Top of Dataset records

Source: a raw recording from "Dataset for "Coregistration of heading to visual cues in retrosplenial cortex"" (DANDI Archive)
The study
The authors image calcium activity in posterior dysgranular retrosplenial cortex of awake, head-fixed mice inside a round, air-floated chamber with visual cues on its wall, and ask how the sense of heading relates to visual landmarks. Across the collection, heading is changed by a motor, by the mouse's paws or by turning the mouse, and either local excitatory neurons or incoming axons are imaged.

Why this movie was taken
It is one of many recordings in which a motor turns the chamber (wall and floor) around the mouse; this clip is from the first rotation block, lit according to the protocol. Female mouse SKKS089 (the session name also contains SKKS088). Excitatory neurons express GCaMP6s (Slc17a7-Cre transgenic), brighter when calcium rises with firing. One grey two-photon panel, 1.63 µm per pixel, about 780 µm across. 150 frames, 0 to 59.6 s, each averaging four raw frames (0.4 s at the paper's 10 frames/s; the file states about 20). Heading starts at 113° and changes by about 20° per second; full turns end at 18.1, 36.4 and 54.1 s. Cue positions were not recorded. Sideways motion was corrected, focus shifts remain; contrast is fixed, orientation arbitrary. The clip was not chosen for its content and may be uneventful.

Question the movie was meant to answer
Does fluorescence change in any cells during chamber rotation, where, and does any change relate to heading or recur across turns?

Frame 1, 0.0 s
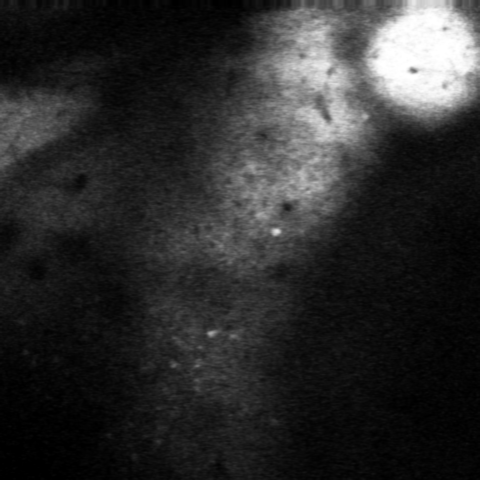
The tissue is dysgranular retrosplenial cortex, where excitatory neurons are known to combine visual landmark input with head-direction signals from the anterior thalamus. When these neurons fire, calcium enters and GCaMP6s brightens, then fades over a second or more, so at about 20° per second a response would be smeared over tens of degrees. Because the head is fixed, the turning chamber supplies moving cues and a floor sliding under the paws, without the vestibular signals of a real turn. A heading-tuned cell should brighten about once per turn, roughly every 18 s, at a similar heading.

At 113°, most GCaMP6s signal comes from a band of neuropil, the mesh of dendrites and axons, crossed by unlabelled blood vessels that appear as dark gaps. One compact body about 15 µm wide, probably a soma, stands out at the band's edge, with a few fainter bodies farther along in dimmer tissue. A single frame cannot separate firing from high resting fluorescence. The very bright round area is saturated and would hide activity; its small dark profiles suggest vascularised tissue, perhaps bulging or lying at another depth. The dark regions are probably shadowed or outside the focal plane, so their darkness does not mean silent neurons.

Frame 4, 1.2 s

Bottom of Dataset records

The pictures alone are to be left out when the data above is copied; all else must match exactly.

Source: a raw recording from "Dataset for "Coregistration of heading to visual cues in retrosplenial cortex"" (DANDI Archive)
The study
The authors image calcium activity in posterior dysgranular retrosplenial cortex of awake, head-fixed mice inside a round, air-floated chamber with visual cues on its wall, and ask how the sense of heading relates to visual landmarks. Across the collection, heading is changed by a motor, by the mouse's paws or by turning the mouse, and either local excitatory neurons or incoming axons are imaged.

Why this movie was taken
It is one of many recordings in which a motor turns the chamber (wall and floor) around the mouse; this clip is from the first rotation block, lit according to the protocol. Female mouse SKKS089 (the session name also contains SKKS088). Excitatory neurons express GCaMP6s (Slc17a7-Cre transgenic), brighter when calcium rises with firing. One grey two-photon panel, 1.63 µm per pixel, about 780 µm across. 150 frames, 0 to 59.6 s, each averaging four raw frames (0.4 s at the paper's 10 frames/s; the file states about 20). Heading starts at 113° and changes by about 20° per second; full turns end at 18.1, 36.4 and 54.1 s. Cue positions were not recorded. Sideways motion was corrected, focus shifts remain; contrast is fixed, orientation arbitrary. The clip was not chosen for its content and may be uneventful.

Question the movie was meant to answer
Does fluorescence change in any cells during chamber rotation, where, and does any change relate to heading or recur across turns?

Frame 1, 0.0 s
The tissue is dysgranular retrosplenial cortex, where excitatory neurons are known to combine visual landmark input with head-direction signals from the anterior thalamus. When these neurons fire, calcium enters and GCaMP6s brightens, then fades over a second or more, so at about 20° per second a response would be smeared over tens of degrees. Because the head is fixed, the turning chamber supplies moving cues and a floor sliding under the paws, without the vestibular signals of a real turn. A heading-tuned cell should brighten about once per turn, roughly every 18 s, at a similar heading.

At 113°, most GCaMP6s signal comes from a band of neuropil, the mesh of dendrites and axons, crossed by unlabelled blood vessels that appear as dark gaps. One compact body about 15 µm wide, probably a soma, stands out at the band's edge, with a few fainter bodies farther along in dimmer tissue. A single frame cannot separate firing from high resting fluorescence. The very bright round area is saturated and would hide activity; its small dark profiles suggest vascularised tissue, perhaps bulging or lying at another depth. The dark regions are probably shadowed or outside the focal plane, so their darkness does not mean silent neurons.

Frame 4, 1.2 s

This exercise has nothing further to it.